== WHAT TO WORK ON ==
The entries below are to be repeated exactly, and their pictures left out.

Top of GIVEN DATA

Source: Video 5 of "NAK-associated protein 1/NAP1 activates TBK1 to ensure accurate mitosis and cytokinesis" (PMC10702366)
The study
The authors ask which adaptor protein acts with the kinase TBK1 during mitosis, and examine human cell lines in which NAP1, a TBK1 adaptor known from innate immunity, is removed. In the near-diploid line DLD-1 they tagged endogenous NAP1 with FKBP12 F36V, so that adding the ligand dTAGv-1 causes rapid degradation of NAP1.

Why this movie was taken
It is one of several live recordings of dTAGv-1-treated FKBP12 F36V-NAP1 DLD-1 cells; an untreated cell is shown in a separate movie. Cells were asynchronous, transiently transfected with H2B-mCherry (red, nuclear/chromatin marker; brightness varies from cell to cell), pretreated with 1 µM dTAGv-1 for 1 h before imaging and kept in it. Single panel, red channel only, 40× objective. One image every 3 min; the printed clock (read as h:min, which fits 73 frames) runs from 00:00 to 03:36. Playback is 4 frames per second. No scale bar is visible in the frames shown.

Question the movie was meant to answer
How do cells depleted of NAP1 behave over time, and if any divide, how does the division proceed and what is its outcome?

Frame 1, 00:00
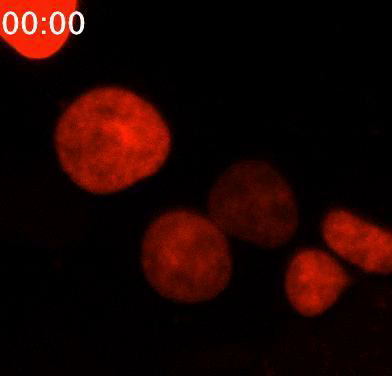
These DLD-1 cells, human colorectal cancer cells with a near-diploid genome, are being watched through their chromatin: H2B-mCherry is built into nucleosomes, so it reports how DNA is packed and partitioned. In a normal division, chromatin condenses, the nuclear envelope breaks down, spindle microtubules align the chromosomes at a metaphase plate, sister chromatids separate to opposite poles, and cytokinesis leaves one nucleus per daughter. TBK1 is known from other work to be active in mitosis, but kinases of this type need adaptors to place and activate them. Here the candidate adaptor, NAP1, has been targeted for degradation for an hour, and the test is whether division still runs properly without it. Spindle, membrane and NAP1 itself are unlabelled, so their behaviour must be inferred.

At the start, all the nuclei whose interiors can be read are in interphase: chromatin is diffuse and mottled within smooth outlines, with darker patches that are probably nucleoli, and no condensed chromosomes. One nucleus is clearly larger than its neighbours, perhaps because it has replicated its DNA and is in G2, or because an earlier failed division raised its ploidy; size alone cannot decide. Brightness differences mainly reflect uneven transfection, and the nucleus at the edge is too saturated to stage.

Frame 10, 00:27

Bottom of GIVEN DATA

== FINAL ANSWER ==
Source: Video 5 of "NAK-associated protein 1/NAP1 activates TBK1 to ensure accurate mitosis and cytokinesis" (PMC10702366)
The study
The authors ask which adaptor protein acts with the kinase TBK1 during mitosis, and examine human cell lines in which NAP1, a TBK1 adaptor known from innate immunity, is removed. In the near-diploid line DLD-1 they tagged endogenous NAP1 with FKBP12 F36V, so that adding the ligand dTAGv-1 causes rapid degradation of NAP1.

Why this movie was taken
It is one of several live recordings of dTAGv-1-treated FKBP12 F36V-NAP1 DLD-1 cells; an untreated cell is shown in a separate movie. Cells were asynchronous, transiently transfected with H2B-mCherry (red, nuclear/chromatin marker; brightness varies from cell to cell), pretreated with 1 µM dTAGv-1 for 1 h before imaging and kept in it. Single panel, red channel only, 40× objective. One image every 3 min; the printed clock (read as h:min, which fits 73 frames) runs from 00:00 to 03:36. Playback is 4 frames per second. No scale bar is visible in the frames shown.

Question the movie was meant to answer
How do cells depleted of NAP1 behave over time, and if any divide, how does the division proceed and what is its outcome?

Frame 1, 00:00
These DLD-1 cells, human colorectal cancer cells with a near-diploid genome, are being watched through their chromatin: H2B-mCherry is built into nucleosomes, so it reports how DNA is packed and partitioned. In a normal division, chromatin condenses, the nuclear envelope breaks down, spindle microtubules align the chromosomes at a metaphase plate, sister chromatids separate to opposite poles, and cytokinesis leaves one nucleus per daughter. TBK1 is known from other work to be active in mitosis, but kinases of this type need adaptors to place and activate them. Here the candidate adaptor, NAP1, has been targeted for degradation for an hour, and the test is whether division still runs properly without it. Spindle, membrane and NAP1 itself are unlabelled, so their behaviour must be inferred.

At the start, all the nuclei whose interiors can be read are in interphase: chromatin is diffuse and mottled within smooth outlines, with darker patches that are probably nucleoli, and no condensed chromosomes. One nucleus is clearly larger than its neighbours, perhaps because it has replicated its DNA and is in G2, or because an earlier failed division raised its ploidy; size alone cannot decide. Brightness differences mainly reflect uneven transfection, and the nucleus at the edge is too saturated to stage.

Frame 10, 00:27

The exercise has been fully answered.